As a response to https://github.com/sylabs/singularity/issues/4555#issuecomment-570612570, it would be extremely useful for my use case to have some synchronization inside Singularity that depends on atomic globally-consistent rename support, or even that depends on file lock support, on the backing filesystem. The result would be AFAIK no worse in the case where Singularity is running on multiple machines against a filesystem without support for these tools (i.e. you'd still get uncontrolled races and apparently arbitrary failures), but within a single machine with an ext4 home directory (which covers e.g. most cloud VMs) you would get actually-reliable performance.

dtrudg commented 4 years ago

@adamnovak - understood. There have been some caching code changes since earlier 3.x versions that I'm not entirely familiar with yet, but I believe we have fewer issues now. We can try and establish the exact points we have problems remaining, and take a look at improvements for the pretty constrained case you give there in the next release cycle.

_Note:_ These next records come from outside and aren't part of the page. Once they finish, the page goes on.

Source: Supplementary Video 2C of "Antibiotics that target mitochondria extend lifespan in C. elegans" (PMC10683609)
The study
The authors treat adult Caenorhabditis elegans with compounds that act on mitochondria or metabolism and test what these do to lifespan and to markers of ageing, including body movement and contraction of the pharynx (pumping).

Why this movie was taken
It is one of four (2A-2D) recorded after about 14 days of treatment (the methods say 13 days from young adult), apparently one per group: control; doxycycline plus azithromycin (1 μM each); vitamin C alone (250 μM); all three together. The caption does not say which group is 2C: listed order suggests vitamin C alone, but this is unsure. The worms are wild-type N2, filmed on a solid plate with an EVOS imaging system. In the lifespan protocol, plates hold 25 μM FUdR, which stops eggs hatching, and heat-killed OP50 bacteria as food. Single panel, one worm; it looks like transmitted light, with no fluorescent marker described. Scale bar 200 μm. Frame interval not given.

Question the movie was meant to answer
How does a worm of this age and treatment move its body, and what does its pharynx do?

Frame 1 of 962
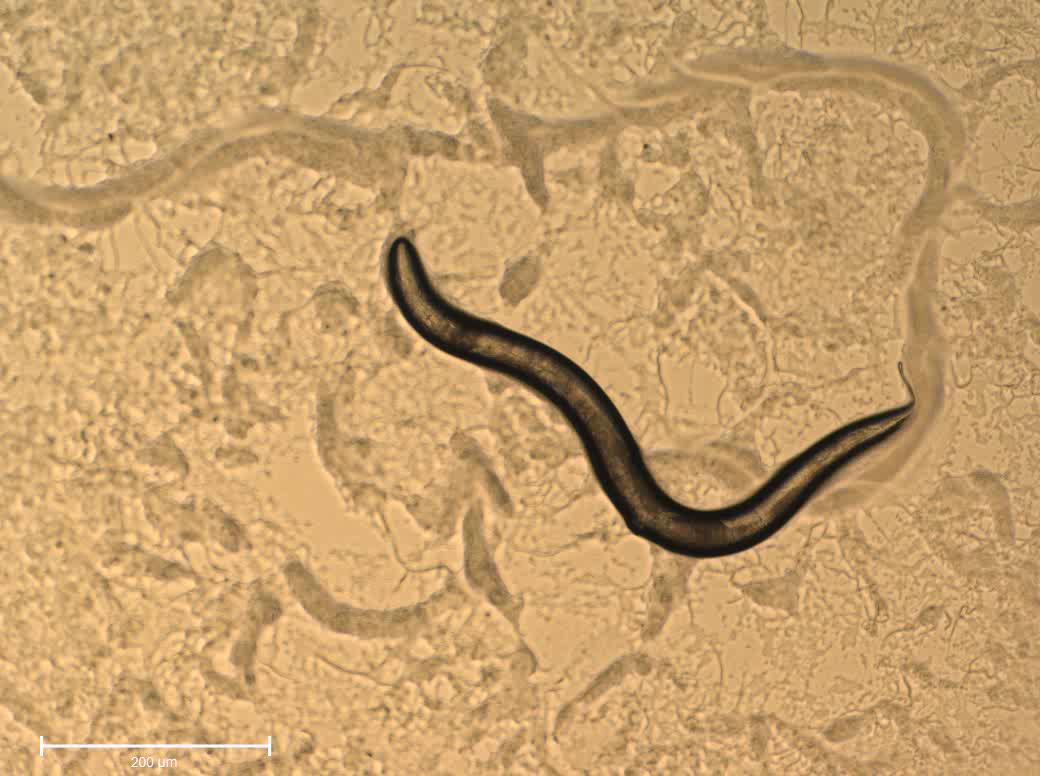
This is an adult C. elegans hermaphrodite whose two muscle systems are the readout. Body-wall muscle runs lengthwise in dorsal and ventral bands. Cholinergic motor neurons excite one side while GABAergic neurons relax the other, and alternating bends travelling along the body push the worm over the agar. The pharynx, a separate muscular tube in the head, pumps and grinds bacteria under its own myogenic rhythm, sped up by neurons such as MC. Both systems need ATP and calcium cycling, and both are known to decline with age, so a worm about two weeks into treatment tests how well muscle and its neural drive have lasted; the compound given here is uncertain.

The worm now holds about one and a half body waves, from the blunt head to the whip-like tail. The small mid-body bump is probably the vulva, marking the ventral side; it sits on the outside of the deepest bend, so dorsal muscle should be the shortened side there. The smooth, turgid outline suggests an intact cuticle and hydrostatic skeleton. The tail lies against a winding furrow in the food, probably this worm's own track, implying earlier crawling. One frame cannot show whether it is moving now. The outlines of the pharyngeal bulbs are faint, but a small dark spot roughly 80 µm behind the nose, just ahead of the dark intestine, is where the grinder of the terminal bulb should lie.

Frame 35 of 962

I just don't want to give any promises that we can solve things simply for people who are wanting to share cache directories between multiple users on arbitrary cluster filesystems.

We still recommend, that you singularity pull in a single location, single script etc. into a SIF file before any concurrent execution, and run against that immutable SIF.

dtrudg commented 4 years ago

This has surfaced again in #5020 - I'm going to close this issue and we'll pick it up there. We have a plan to move forward on this on that issue.